Don't these sound like fun ideas:
-Let's go hiking within a few yards of an invisible line in a God-forsaken, remote area. Oh, and if you cross the line you are in a country that is very hostile to where you are from.
-Let's sneak into a country that wants to imprison/kill all foreigners.
When you set out to take a massive risk with your life, you should not be too surprised when you roll craps. And since it was your idea in the first place, why should everyone else spend massive resources to bail you out? The rule of gambling – if you can't accept the downside, don't gamble.
At least Iran and North Korea only imprison foreigners who commit alleged crimes within their borders. For the last ten years, U.S. Military and the CIA have been abducting so-called terrorists from their home countries and imprisoning them in Guantanamo bay as well as secret detention centers all over the world without the courtesy of even a sham trial.
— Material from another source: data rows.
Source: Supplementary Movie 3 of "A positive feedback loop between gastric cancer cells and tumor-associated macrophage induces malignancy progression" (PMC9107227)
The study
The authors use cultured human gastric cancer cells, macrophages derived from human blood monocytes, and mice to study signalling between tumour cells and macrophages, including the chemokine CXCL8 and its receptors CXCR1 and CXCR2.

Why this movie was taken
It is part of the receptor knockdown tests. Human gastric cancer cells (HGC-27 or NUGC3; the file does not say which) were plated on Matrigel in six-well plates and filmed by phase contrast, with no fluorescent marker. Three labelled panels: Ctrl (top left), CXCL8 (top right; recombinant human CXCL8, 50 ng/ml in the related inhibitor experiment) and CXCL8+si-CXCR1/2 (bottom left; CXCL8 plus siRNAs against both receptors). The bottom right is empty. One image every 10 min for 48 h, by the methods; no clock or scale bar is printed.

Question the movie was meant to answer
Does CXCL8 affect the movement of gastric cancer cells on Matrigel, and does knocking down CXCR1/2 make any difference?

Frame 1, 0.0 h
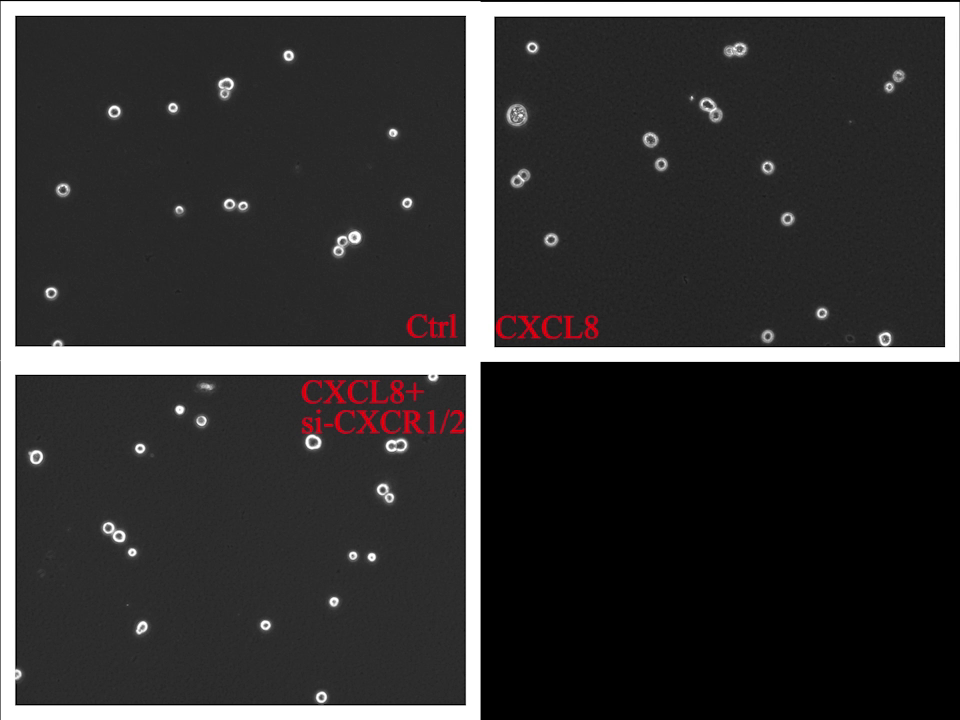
These are human gastric cancer cells at the start of a migration test, still rounded on Matrigel, a laminin- and collagen IV-rich basement membrane gel. To crawl, such cells normally engage the matrix through integrins, push out actin-driven protrusions and pull the rear forward with myosin. CXCL8 can feed into this machinery: it binds the G-protein-coupled receptors CXCR1 and CXCR2, which in other cells signal through Gi to PI3K and Rac and so promote protrusion. Because the chemokine is probably uniform in the well, the likely readout is how much cells move (chemokinesis) rather than directed travel. The siRNAs should deplete both receptors, testing whether any CXCL8 effect needs them; the movie itself cannot show how complete the knockdown is.

In all three conditions nearly every cell is a compact sphere with a bright phase halo and no clear lamellipodium, as expected of recently plated cells that have little adhesion or polarity yet. The cells are similarly sparse, mostly single or in touching pairs and triplets, which could be clumps from plating or recent divisions. One CXCL8-treated cell is much larger and granular, possibly a vacuolated or dying cell. The conditions therefore start alike in shape, and one frame cannot reveal motility.

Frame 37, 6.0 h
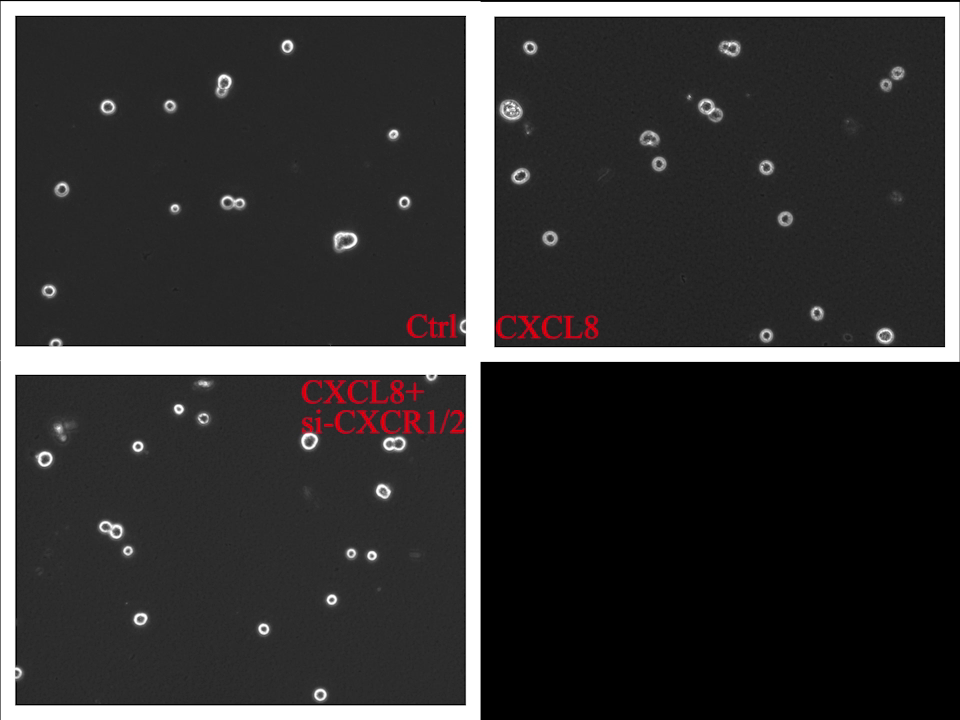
The cells are sticking to each other before they start to crawl, and this happens in all three conditions. The control triplet draws together from about 2.5 h and is one notched mass by 5 to 6 h, and a separated control pair closes its gap. One CXCL8-treated pair shares its outline by about 3.5 h and is a smooth oval by 4.5 h, and a knockdown pair merges by 5 to 6 h. Probably adhesion molecules such as cadherins widen the contacts while cortical actomyosin pulls the cells together. The joining is not always final: another treated pair is a single oval by about 1 h but shows a cleft again from 3 h, and the larger member of a touching control pair splits into two or three lobes between 0.3 and 1.3 h and re-fuses by 2 h. Division with sisters re-adhering would fit the control, and flexing at a contact would fit the treated pair. Phase contrast cannot exclude overlap, engulfment or fusion.

Most single cells stay round and bright-haloed, without visible lamellipodia, and shift little. One knockdown cell moves about half its diameter, and an elongated one rounds up. Traction on the soft Matrigel therefore still seems weak. No CXCL8 effect on movement is visible yet, and with no effect there is nothing for the knockdown to block. The granular CXCL8-treated cell persists without obvious lysis.

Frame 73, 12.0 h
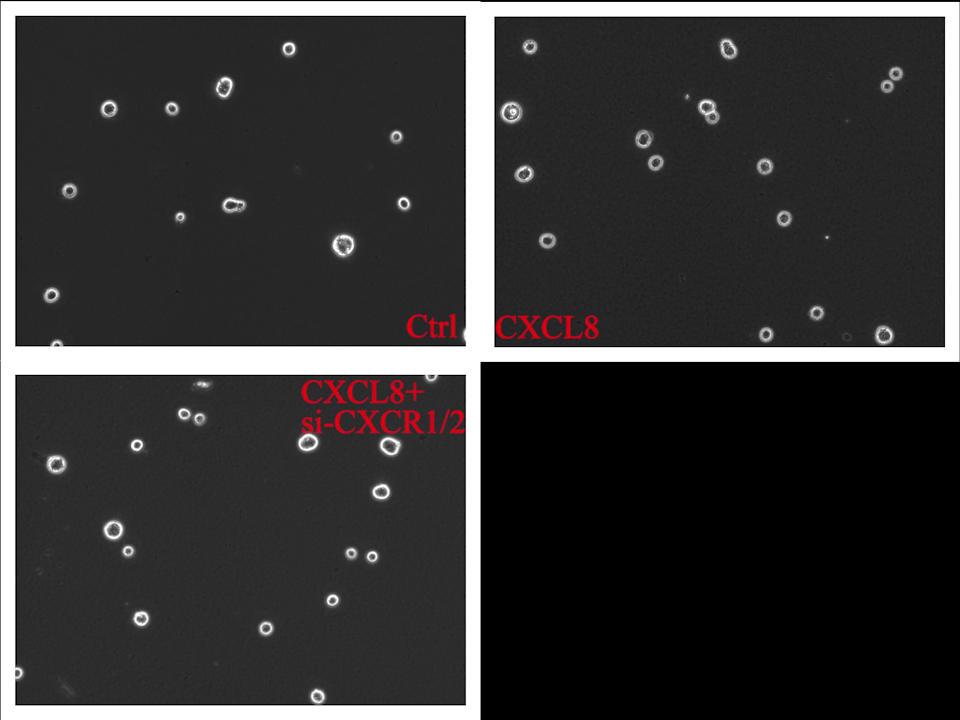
Touching cells are compacting into tighter units in all three conditions, so cell-cell cohesion still outweighs pulling on the matrix. The control triplet loses its notch and rounds up at about 7 h. In the knockdown, one pair loses its cleft by about 8 h and then rounds up, and a second merges between 10 and 12 h. One CXCL8-treated oval rounds up by about 8 h. Another treated pair keeps flexing: two-lobed at 7.5 h, a single oval from about 8.2 h, cleft again at 10.2 h and oval by 11 h, so its contact is still yielding. In the control, one pair is a smooth oval by 12 h, while another only starts to lose its cleft. Widening contacts under cortical tension would give this droplet-like rounding, but engulfment or fusion would too.

Most single cells stay round. One treated cell is an exception: from about 11.5 h a faint, flat flap shows along one side of its bright body, perhaps a first small lamella. The few clear displacements, roughly a cell diameter or less, are a small control cell, a knockdown cell, and two knockdown cells that draw closer. CXCL8-treated cells are no more mobile, so no receptor-dependent stimulation of travel is visible yet. The large granular CXCL8-treated cell shrinks around a bright centre, possibly degenerating.

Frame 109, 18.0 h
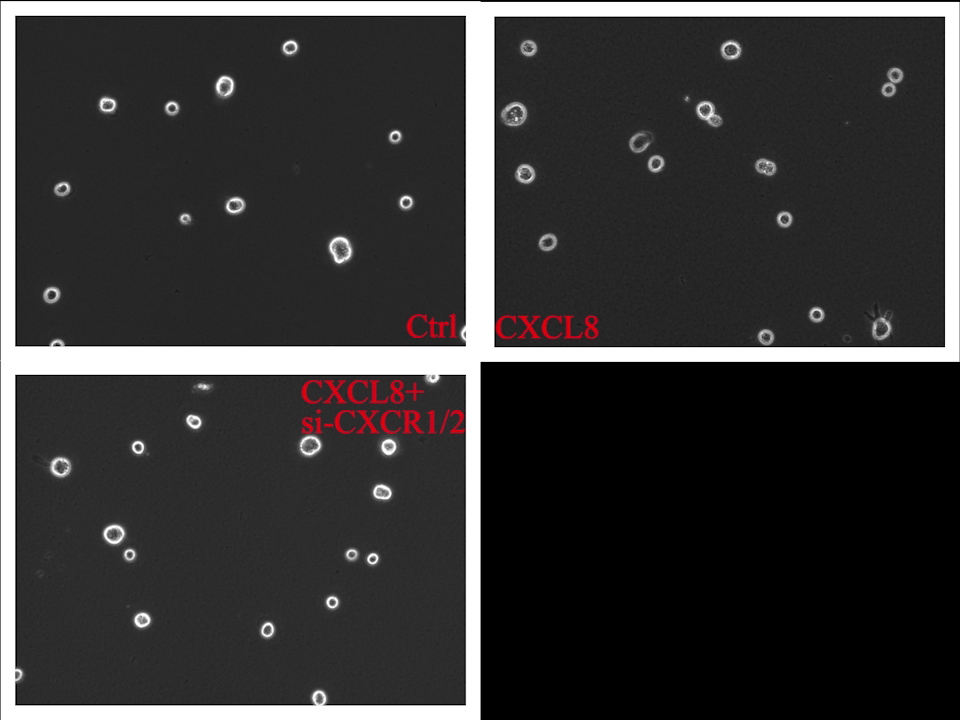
The first CXCL8-treated cells are engaging the matrix. One widens its faint side flap from about 14 h and by 16 h is a curved, elongated cell with a weak, uneven halo, as if flattening and polarising. Another becomes oval and irregular at 13 to 14 h and from about 16.7 h sends thin spikes from one side, several of them by 17.5 h. They are probably actin-rich protrusions probing the Matrigel, though gel wrinkled by its pull could look similar. This would fit receptor-driven protrusion, but it is only two cells and neither travels far. A knockdown cell that has shifted about a diameter since the start has a faint dark streak on the side it left, probably disturbed gel or material left behind rather than a leading protrusion.

Cohesion continues in all conditions. Two knockdown cells meet at 13 h and form one oval by 15 h, so they can still approach and adhere. A control pair compacts by 15 h. A control cell turns two-lobed at 16 h and compacts again, and a treated cell becomes a doublet at 17.5 h; both are probably divisions, so some earlier mergers may have been sisters re-adhering. The control mass buds a small bright sphere at 17 h and partly draws it back. The granular treated cell enlarges again, arguing against simple degeneration.

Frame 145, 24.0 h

What about a look at Pakistanis, Iranians, Afghans, Iraqis and Libyans, Cubans, Koreans, Jailed in America. Shift of words from here to there!
Let's think: what would the US do if a Cuban goes to New York and deliver a secure satellite communication system to, say... the Communist Party USA (cpusa.org). What would the FBI, CIA and NSA do? Would they let it go? Would let the cuban go home? I don't think so... just remember those 5 cubans who where imprisoned in Miami because they advised the US Government that some Cuban exilees were preparing terror attacks...
People Know this is war time and if you are so Stupid to go into these places and think that you will be ok, then you get what you deserve.Wake up to the fact that they Do Not Care what you tell them that you are not a spy, do you think they care what you say and where you are even if you are right..No wonder there are so many problems, people who don't think and have no clue what thinking even is.
These guys were Jews men infiltrating Iran. This was a "Spies Like Us" Mossad operation.
The US funded terror groups like the MEK and the PPK to conduct terror attacks and sabotage in Iran. Israel has assassinated Iranians by dozens, and also funded the MEK and PPK to attack Iran while also working to sabotage Iran's nuclear program. They are lucky to be alive. These guys were Jews who like the Israeli Jews in the US knew 9/11 was going to happen and then cheered when it did happen as they watched.
So, these guys were lucky they were not Iranians caught in the US otherwise they would be tortured and given 75 years buy the US inJustisce System ay Gitmo.
So don't sit there with your Zionist media friends and try to use this as a reason the US should go to war with Iran. These spys ought to be dead. My advice is to tell Jews to stay out of Iran while Israel is funding a terror campaign inside the country.
This is coming from a retired Army officer. Israel is an enemy and it trying to drum up war between Iran and the U.S. Be forewarned.